Diabetes and depression are common among older people and up to 20 percent of adults with type 2 diabetes have major depression, according to background information in the study. In addition, both of these disorders appear to be associated with an increased risk of dementia.
“Both depression and diabetes have been identified as risk factors for dementia in general and Alzheimer’s disease in particular,” noted Dr. Marc Gordon, an expert not connected to the new study.
Researchers led by Dr. Mark Sullivan of the University of Washington, Seattle, tracked outcomes for nearly 3,000 people who had type 2 diabetes and were at high risk for heart disease. The patients’ thinking and memory (or “cognitive”) abilities and levels of depression were assessed at the start of the study and the participants were followed for 40 months.
Patients with depression showed greater mental declines over the course of the study. The effect of depression on risk of mental decline was not affected by factors such as heart disease; age; treatments to control blood pressure, cholesterol or insulin levels; or intensive versus standard treatments to lower blood sugar, the investigators wrote.
The study was published online Aug. 14 in the journal JAMA Psychiatry.
Although the study found that depression in type 2 diabetes patients was associated with dementia risk, it could not prove a cause-and-effect relationship. Nevertheless, “since dementia is one of the fastest growing and most dreaded complications of diabetes, our findings may be important for public health,” Sullivan and colleagues concluded.
Gordon, who is chief of neurology at Zucker Hillside Hospital in Glen Oaks, N.Y., agreed that the link between depression and mental decline in diabetic patients “remains unclear.”
“It is possible that depression is an early manifestation of an underlying disease process that may eventually result in cognitive decline,” he said. “It remains to be seen whether this effect is any different from what would be seen in a nondiabetic population, or whether antidepressant treatment would alter the risk of cognitive decline.”
Another expert said the study has potentially wide implications.
“Previous studies have suggested that one in five older diabetic [patients] may suffer from major depression,” noted Dr.

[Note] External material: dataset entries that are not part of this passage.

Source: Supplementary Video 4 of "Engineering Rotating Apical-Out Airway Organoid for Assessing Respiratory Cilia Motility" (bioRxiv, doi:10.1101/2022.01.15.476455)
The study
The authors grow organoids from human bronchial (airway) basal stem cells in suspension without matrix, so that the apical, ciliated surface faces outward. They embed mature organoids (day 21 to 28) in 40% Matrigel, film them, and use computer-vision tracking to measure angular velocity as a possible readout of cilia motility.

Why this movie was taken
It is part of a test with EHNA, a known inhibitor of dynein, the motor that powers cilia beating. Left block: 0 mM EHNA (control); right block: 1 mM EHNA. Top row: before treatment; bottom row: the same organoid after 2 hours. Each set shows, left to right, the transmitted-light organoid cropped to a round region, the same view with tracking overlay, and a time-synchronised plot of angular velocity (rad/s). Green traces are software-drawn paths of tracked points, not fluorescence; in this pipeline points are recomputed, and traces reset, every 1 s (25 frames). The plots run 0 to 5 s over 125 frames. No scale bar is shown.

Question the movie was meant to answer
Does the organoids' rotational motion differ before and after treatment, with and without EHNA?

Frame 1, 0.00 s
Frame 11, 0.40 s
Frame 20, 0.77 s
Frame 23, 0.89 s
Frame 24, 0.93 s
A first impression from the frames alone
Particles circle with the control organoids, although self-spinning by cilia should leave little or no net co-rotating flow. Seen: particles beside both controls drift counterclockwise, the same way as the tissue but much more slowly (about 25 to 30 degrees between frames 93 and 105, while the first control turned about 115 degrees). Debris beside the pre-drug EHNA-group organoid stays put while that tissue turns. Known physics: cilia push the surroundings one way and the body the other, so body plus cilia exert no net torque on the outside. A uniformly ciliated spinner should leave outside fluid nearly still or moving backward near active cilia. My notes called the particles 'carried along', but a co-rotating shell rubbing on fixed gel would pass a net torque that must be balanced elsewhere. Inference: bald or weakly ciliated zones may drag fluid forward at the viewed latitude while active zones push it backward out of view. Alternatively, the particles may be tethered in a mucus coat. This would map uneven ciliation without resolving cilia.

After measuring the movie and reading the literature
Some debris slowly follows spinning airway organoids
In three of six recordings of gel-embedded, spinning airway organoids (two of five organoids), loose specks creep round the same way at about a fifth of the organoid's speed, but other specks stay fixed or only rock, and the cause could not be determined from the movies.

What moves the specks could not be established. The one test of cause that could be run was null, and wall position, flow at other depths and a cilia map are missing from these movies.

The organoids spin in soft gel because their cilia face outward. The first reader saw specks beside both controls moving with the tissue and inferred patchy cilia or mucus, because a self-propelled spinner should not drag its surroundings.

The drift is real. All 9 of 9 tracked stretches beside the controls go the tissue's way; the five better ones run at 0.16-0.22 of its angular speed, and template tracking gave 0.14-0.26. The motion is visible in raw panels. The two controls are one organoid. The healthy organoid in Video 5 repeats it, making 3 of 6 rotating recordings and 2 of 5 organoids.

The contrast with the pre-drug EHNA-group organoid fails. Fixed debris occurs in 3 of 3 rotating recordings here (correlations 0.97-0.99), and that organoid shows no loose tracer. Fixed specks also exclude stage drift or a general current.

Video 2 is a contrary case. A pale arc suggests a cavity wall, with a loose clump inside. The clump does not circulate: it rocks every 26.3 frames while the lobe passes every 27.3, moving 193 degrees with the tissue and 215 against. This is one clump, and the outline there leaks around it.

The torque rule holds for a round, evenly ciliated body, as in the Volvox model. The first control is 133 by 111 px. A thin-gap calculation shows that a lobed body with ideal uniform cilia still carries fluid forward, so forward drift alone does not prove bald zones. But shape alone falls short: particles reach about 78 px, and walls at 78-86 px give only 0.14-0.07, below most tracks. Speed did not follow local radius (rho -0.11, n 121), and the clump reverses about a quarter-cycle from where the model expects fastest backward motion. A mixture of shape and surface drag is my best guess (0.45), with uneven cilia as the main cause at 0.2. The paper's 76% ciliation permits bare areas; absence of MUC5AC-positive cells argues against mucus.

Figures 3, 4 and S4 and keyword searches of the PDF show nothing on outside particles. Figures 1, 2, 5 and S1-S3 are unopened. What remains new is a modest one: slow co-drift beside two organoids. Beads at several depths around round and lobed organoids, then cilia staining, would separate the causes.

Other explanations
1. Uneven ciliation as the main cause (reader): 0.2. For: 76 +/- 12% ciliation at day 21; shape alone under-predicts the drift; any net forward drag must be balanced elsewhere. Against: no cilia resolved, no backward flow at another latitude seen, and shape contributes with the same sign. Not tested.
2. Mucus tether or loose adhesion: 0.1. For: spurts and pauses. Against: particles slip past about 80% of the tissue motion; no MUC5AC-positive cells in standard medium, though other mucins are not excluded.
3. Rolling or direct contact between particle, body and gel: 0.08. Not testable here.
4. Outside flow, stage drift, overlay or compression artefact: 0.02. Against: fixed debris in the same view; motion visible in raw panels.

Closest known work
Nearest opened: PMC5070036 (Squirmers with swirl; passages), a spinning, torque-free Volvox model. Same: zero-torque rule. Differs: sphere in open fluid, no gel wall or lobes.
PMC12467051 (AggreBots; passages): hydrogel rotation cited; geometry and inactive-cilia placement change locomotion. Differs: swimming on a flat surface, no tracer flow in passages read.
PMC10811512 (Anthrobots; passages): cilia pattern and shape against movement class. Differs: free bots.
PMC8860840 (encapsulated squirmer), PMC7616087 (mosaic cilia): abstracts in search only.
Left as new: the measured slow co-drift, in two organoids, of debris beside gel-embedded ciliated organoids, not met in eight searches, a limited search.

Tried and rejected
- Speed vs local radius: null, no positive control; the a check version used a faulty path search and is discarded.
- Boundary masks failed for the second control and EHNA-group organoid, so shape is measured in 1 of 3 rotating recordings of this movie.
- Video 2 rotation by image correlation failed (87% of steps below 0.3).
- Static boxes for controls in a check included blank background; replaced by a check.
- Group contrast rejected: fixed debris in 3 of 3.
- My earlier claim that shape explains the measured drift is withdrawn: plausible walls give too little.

Gisele Wolf-Klein, director of geriatric education at the North Shore-LIJ Health System in New Hyde Park, N.Y. She said that the “striking finding” from Sullivan’s group “will need further study to see if depression treatment can decrease the risk of cognitive decline in patients with diabetes.”
Dr. Gayatri Devi is a neurologist at Lenox Hill Hospital in New York City who specializes in the early diagnosis and treatment of memory disorders related to aging. She said it’s always been difficult to sort out cause-and-effect when it comes to links between depression and mental decline.
“The question often is whether the depression is the result of the patient’s self-awareness that something is cognitively ‘off,’ or whether the depression independently causes cognitive decline,” Devi said.